# What to do
Go from the first line below to the one with "Why this movie was taken" and print each line exactly.

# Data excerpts
========

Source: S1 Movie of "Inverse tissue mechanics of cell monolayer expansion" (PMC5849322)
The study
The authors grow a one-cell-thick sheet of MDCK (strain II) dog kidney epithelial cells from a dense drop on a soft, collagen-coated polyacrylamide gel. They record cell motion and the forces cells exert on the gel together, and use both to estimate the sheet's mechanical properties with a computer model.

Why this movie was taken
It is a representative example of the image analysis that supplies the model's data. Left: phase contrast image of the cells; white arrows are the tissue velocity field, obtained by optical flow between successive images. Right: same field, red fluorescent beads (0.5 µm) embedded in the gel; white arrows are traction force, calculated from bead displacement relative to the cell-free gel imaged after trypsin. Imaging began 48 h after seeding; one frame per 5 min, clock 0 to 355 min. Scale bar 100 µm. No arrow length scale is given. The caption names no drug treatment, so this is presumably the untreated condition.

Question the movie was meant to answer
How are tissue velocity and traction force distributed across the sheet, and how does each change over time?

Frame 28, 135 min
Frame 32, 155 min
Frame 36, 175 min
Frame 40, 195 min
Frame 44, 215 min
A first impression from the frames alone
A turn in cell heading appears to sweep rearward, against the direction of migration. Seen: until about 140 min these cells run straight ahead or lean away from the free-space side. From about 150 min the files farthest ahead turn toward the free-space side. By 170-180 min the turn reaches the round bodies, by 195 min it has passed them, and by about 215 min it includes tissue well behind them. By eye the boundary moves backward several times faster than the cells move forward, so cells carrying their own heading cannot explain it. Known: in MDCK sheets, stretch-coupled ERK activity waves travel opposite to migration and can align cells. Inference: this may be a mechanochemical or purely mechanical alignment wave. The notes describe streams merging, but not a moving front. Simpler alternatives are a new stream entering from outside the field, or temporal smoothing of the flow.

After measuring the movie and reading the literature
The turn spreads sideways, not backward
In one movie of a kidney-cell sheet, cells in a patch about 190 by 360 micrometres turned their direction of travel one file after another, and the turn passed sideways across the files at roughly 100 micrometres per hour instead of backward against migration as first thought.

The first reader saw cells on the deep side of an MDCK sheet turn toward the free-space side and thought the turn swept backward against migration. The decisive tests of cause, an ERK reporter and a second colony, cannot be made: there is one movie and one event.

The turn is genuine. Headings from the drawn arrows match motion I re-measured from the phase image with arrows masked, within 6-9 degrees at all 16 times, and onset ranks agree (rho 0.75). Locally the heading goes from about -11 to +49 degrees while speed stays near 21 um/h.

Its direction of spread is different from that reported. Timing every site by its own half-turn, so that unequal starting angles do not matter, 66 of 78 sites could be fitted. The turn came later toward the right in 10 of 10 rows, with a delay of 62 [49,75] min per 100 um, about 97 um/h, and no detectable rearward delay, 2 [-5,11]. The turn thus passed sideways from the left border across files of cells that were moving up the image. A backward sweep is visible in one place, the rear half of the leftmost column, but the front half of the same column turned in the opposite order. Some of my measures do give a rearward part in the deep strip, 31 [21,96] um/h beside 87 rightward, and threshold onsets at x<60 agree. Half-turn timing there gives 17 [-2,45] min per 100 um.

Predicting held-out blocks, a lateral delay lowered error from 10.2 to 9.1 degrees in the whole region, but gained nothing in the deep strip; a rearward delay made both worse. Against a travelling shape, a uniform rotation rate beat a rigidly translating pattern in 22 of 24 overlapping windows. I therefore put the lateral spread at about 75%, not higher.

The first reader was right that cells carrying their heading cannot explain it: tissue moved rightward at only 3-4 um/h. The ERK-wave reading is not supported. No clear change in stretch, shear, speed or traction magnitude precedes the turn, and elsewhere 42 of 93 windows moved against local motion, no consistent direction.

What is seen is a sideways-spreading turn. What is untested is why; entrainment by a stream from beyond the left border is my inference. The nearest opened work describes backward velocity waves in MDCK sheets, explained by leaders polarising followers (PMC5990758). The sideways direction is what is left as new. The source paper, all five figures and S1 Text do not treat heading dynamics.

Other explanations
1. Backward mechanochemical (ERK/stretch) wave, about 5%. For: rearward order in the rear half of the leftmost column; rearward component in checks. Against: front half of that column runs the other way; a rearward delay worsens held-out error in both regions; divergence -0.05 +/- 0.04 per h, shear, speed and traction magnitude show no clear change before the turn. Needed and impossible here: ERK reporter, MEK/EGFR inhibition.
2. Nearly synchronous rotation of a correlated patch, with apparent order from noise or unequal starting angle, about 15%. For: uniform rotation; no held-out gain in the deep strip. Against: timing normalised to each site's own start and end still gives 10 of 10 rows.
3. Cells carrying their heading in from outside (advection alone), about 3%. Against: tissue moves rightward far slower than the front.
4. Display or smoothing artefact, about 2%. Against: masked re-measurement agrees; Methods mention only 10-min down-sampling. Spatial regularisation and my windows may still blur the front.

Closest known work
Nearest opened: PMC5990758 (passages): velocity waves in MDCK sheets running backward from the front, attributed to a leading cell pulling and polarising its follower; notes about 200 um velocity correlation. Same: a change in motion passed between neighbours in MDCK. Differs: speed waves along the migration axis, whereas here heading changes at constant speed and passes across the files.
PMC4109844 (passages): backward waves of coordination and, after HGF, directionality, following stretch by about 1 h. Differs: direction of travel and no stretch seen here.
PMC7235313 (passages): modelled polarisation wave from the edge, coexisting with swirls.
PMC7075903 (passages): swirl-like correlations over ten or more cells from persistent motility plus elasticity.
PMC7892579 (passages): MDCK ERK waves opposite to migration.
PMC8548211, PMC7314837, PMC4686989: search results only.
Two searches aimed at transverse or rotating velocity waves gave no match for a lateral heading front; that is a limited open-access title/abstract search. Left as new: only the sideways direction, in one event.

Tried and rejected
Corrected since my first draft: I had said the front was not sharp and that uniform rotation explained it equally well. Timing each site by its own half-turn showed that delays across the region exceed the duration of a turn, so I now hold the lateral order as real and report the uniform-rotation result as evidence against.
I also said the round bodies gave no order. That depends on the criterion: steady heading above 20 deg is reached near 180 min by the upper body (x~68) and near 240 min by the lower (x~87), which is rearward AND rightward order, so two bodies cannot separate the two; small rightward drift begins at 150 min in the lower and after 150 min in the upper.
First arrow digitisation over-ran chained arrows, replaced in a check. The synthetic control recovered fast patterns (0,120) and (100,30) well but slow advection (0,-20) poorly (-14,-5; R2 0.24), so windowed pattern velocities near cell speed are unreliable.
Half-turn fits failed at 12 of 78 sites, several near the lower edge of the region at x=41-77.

========

# Solution below
Source: S1 Movie of "Inverse tissue mechanics of cell monolayer expansion" (PMC5849322)
The study
The authors grow a one-cell-thick sheet of MDCK (strain II) dog kidney epithelial cells from a dense drop on a soft, collagen-coated polyacrylamide gel. They record cell motion and the forces cells exert on the gel together, and use both to estimate the sheet's mechanical properties with a computer model.

Why this movie was taken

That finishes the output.